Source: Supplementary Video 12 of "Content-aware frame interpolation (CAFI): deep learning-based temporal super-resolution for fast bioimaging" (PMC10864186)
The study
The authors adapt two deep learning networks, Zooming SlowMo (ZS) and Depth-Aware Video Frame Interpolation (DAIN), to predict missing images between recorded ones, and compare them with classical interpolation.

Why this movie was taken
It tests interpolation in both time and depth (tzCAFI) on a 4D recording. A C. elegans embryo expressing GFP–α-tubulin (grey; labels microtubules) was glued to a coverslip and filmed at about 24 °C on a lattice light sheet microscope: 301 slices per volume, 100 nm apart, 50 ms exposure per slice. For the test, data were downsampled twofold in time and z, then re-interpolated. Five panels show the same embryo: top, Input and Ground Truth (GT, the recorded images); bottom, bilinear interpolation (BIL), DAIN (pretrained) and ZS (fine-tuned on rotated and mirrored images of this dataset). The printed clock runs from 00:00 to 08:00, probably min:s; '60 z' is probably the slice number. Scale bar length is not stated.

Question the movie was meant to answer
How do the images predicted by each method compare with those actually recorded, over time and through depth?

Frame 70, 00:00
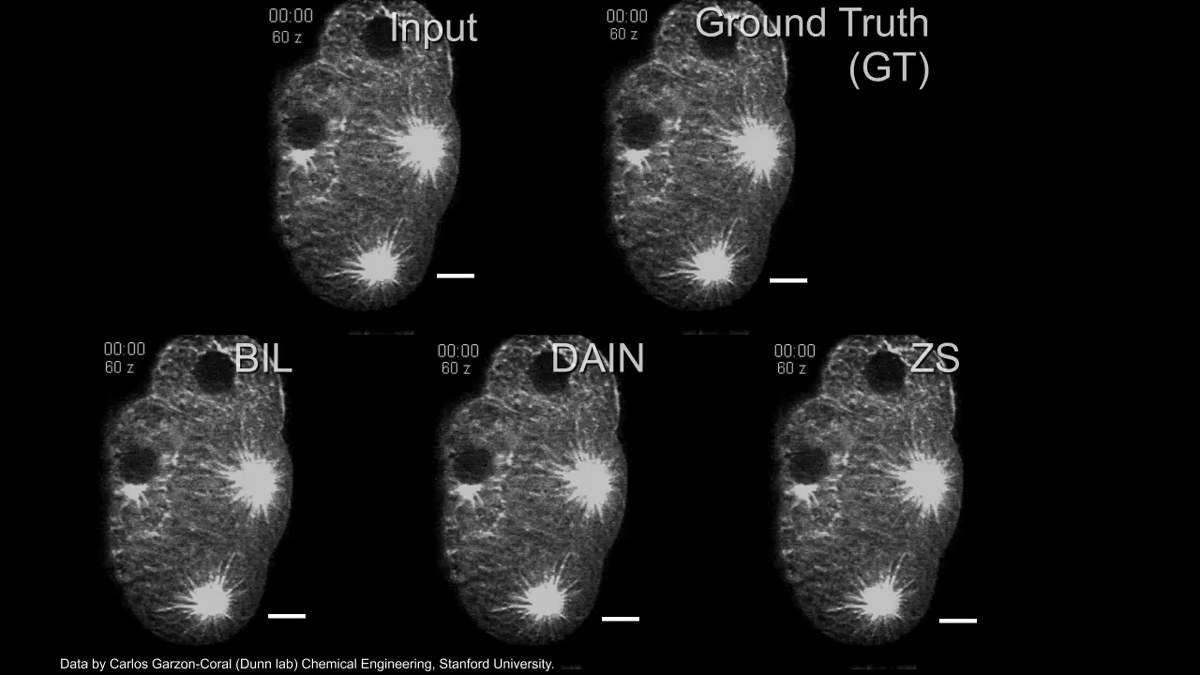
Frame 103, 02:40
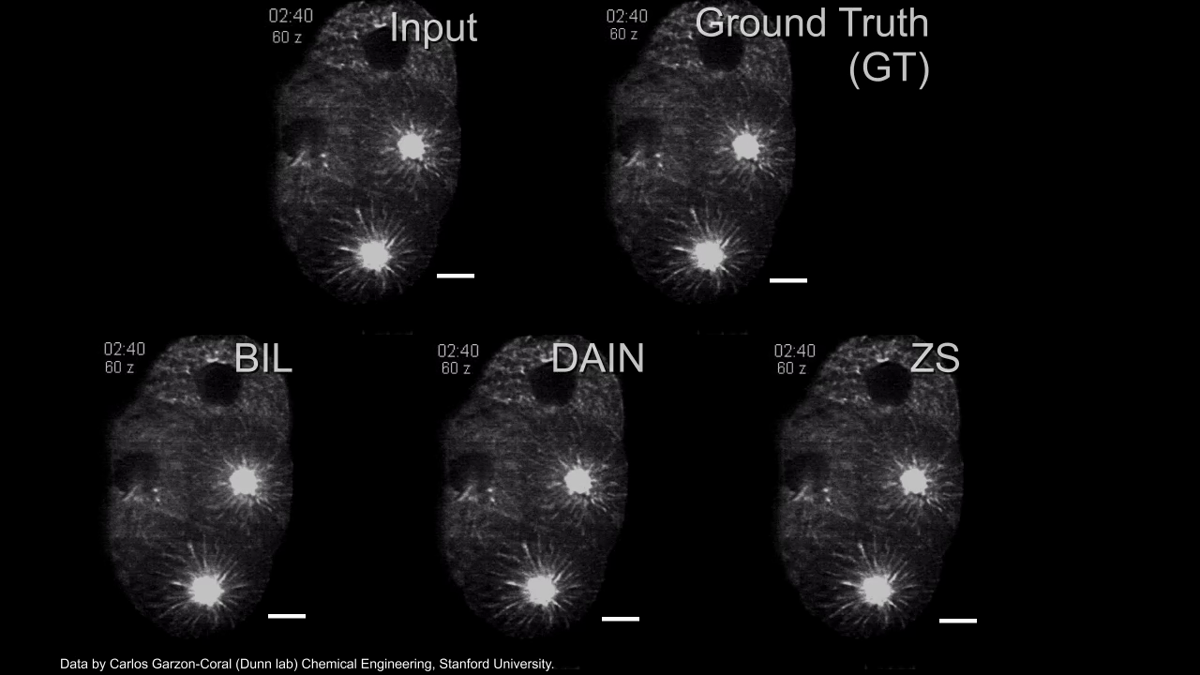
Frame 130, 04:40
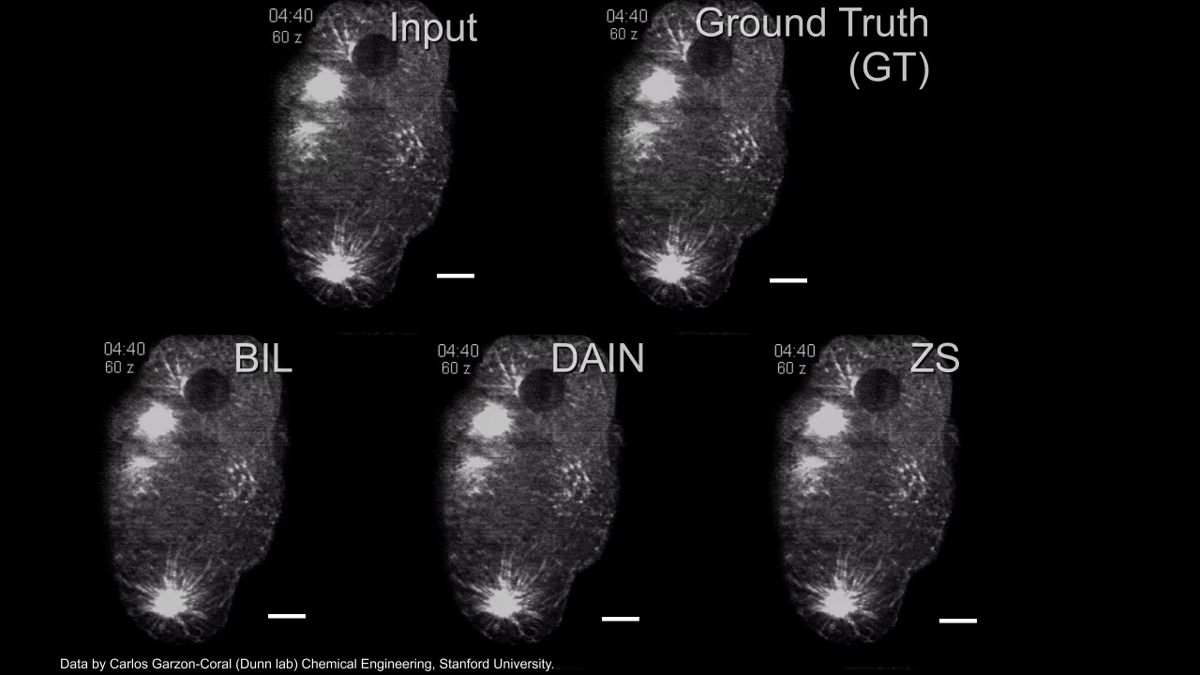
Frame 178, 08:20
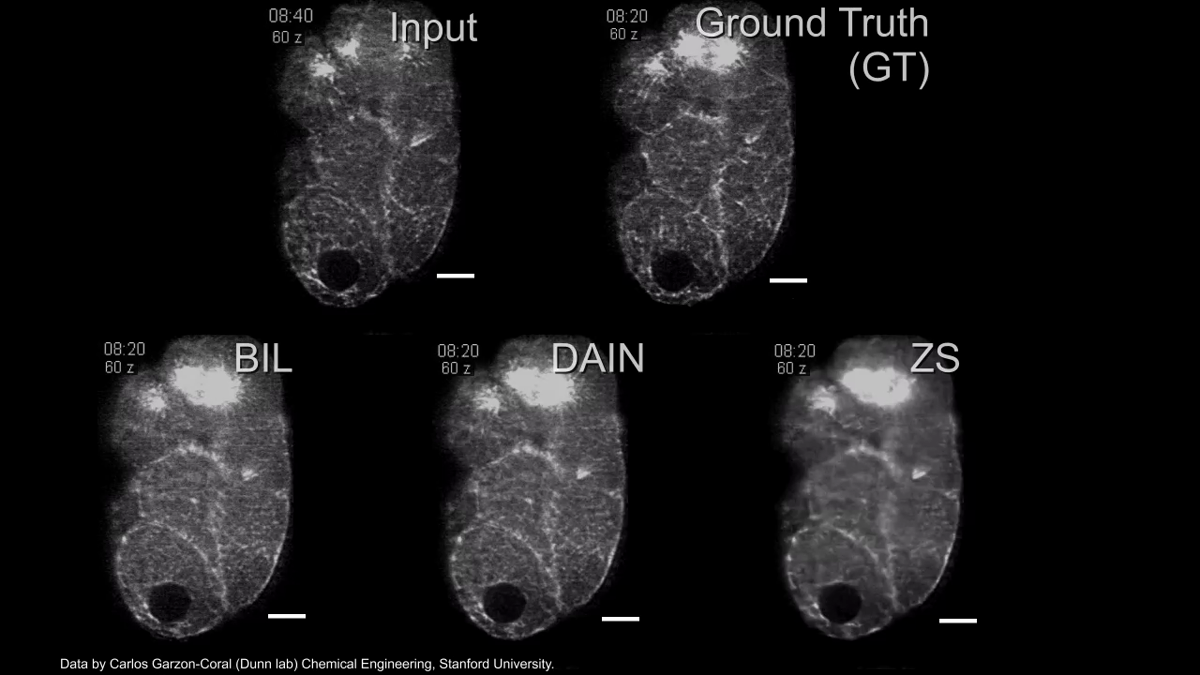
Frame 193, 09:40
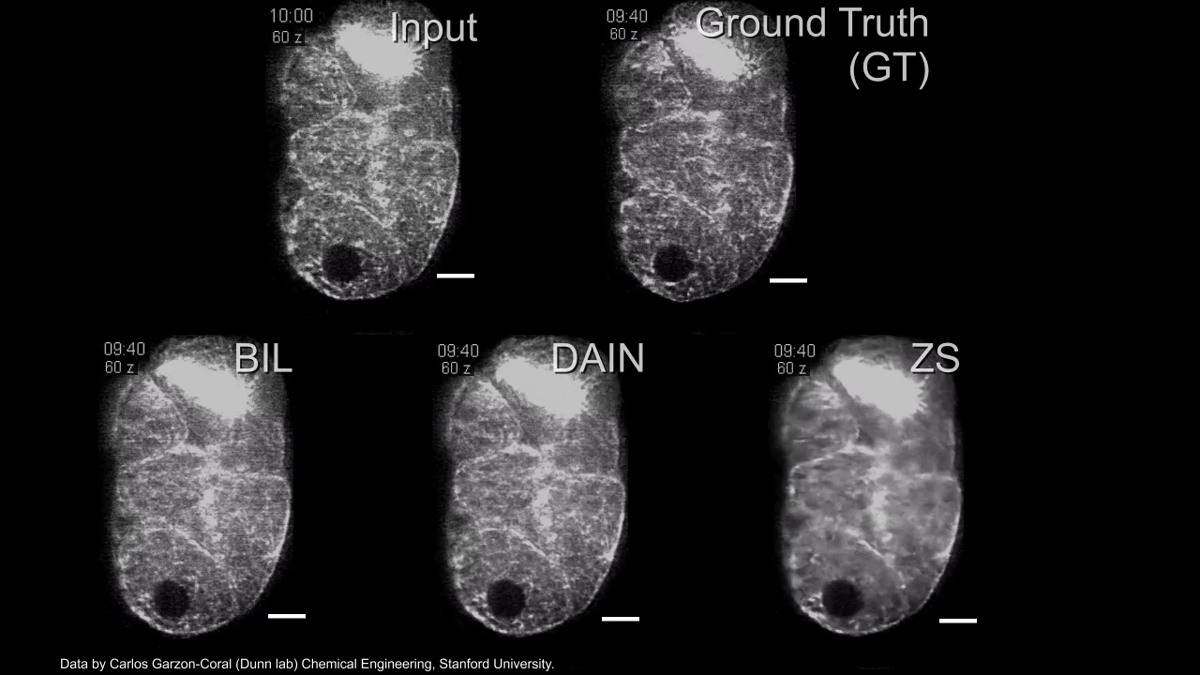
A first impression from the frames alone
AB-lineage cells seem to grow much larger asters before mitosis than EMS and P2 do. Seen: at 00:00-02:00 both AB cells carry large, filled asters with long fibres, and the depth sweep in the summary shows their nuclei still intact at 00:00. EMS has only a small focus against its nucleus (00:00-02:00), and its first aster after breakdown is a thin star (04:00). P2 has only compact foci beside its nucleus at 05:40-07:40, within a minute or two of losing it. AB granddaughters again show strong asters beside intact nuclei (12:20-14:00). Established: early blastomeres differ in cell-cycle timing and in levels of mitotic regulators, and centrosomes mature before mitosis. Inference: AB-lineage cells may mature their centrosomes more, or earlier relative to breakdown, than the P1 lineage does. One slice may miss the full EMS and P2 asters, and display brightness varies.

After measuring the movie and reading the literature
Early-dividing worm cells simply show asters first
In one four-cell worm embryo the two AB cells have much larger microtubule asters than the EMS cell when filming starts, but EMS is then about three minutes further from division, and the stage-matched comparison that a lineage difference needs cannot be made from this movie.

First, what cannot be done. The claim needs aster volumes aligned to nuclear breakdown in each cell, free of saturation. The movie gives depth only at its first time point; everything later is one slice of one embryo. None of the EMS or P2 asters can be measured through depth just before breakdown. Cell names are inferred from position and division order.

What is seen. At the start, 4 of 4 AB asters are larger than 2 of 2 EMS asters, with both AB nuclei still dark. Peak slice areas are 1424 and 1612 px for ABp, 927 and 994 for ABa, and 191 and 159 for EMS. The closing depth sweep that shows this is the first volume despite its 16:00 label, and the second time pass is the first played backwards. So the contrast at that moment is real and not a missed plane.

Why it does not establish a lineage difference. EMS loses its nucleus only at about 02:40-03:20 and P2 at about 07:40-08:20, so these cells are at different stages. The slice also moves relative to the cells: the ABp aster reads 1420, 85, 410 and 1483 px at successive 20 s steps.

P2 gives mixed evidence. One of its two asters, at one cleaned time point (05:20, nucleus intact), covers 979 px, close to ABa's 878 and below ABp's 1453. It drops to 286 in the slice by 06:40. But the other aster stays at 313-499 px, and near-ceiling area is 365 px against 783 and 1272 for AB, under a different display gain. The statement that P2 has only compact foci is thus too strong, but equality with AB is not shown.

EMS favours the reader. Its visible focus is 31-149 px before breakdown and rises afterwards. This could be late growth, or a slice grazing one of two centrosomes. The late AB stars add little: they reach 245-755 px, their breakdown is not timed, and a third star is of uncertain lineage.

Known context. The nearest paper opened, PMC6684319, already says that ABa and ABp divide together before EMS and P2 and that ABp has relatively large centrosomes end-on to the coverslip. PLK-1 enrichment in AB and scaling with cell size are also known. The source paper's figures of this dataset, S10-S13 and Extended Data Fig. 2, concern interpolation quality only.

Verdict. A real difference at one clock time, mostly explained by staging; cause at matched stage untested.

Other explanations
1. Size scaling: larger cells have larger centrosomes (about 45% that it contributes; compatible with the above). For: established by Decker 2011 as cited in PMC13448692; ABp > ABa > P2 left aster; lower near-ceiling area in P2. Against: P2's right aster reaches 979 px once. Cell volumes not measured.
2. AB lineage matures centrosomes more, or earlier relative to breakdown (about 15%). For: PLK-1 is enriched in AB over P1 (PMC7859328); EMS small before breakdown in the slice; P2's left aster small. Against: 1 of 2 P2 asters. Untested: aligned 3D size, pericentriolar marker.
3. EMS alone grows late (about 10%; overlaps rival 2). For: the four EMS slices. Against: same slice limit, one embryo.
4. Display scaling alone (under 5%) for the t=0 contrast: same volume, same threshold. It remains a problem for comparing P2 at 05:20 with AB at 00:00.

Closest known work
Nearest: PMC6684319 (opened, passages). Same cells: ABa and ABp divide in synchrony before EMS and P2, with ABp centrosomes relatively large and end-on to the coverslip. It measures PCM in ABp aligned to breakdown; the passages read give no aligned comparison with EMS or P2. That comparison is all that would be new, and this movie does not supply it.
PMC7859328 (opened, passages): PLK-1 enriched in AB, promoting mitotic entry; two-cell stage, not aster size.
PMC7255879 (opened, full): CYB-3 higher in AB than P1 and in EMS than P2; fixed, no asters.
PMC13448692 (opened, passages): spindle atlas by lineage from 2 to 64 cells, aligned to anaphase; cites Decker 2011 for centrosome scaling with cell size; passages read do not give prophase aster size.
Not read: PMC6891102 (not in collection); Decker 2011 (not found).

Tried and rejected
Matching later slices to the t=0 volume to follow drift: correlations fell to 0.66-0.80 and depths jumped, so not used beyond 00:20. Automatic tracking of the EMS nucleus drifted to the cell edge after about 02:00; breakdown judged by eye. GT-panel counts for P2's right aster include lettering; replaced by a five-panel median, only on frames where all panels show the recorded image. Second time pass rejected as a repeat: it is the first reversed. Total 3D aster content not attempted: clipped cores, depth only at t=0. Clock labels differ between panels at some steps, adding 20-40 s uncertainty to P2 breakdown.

^^^^^^^^^^^^^^^^

■ **YOUR TASK**: Above is the material; set down exactly its lines from the one containing "Frame 103, 02:40" down to the one containing "Frame 193, 09:40", both included, leaving out any pictures.

■ **ANSWER BOX**:
Frame 103, 02:40
Frame 130, 04:40
Frame 178, 08:20
Frame 193, 09:40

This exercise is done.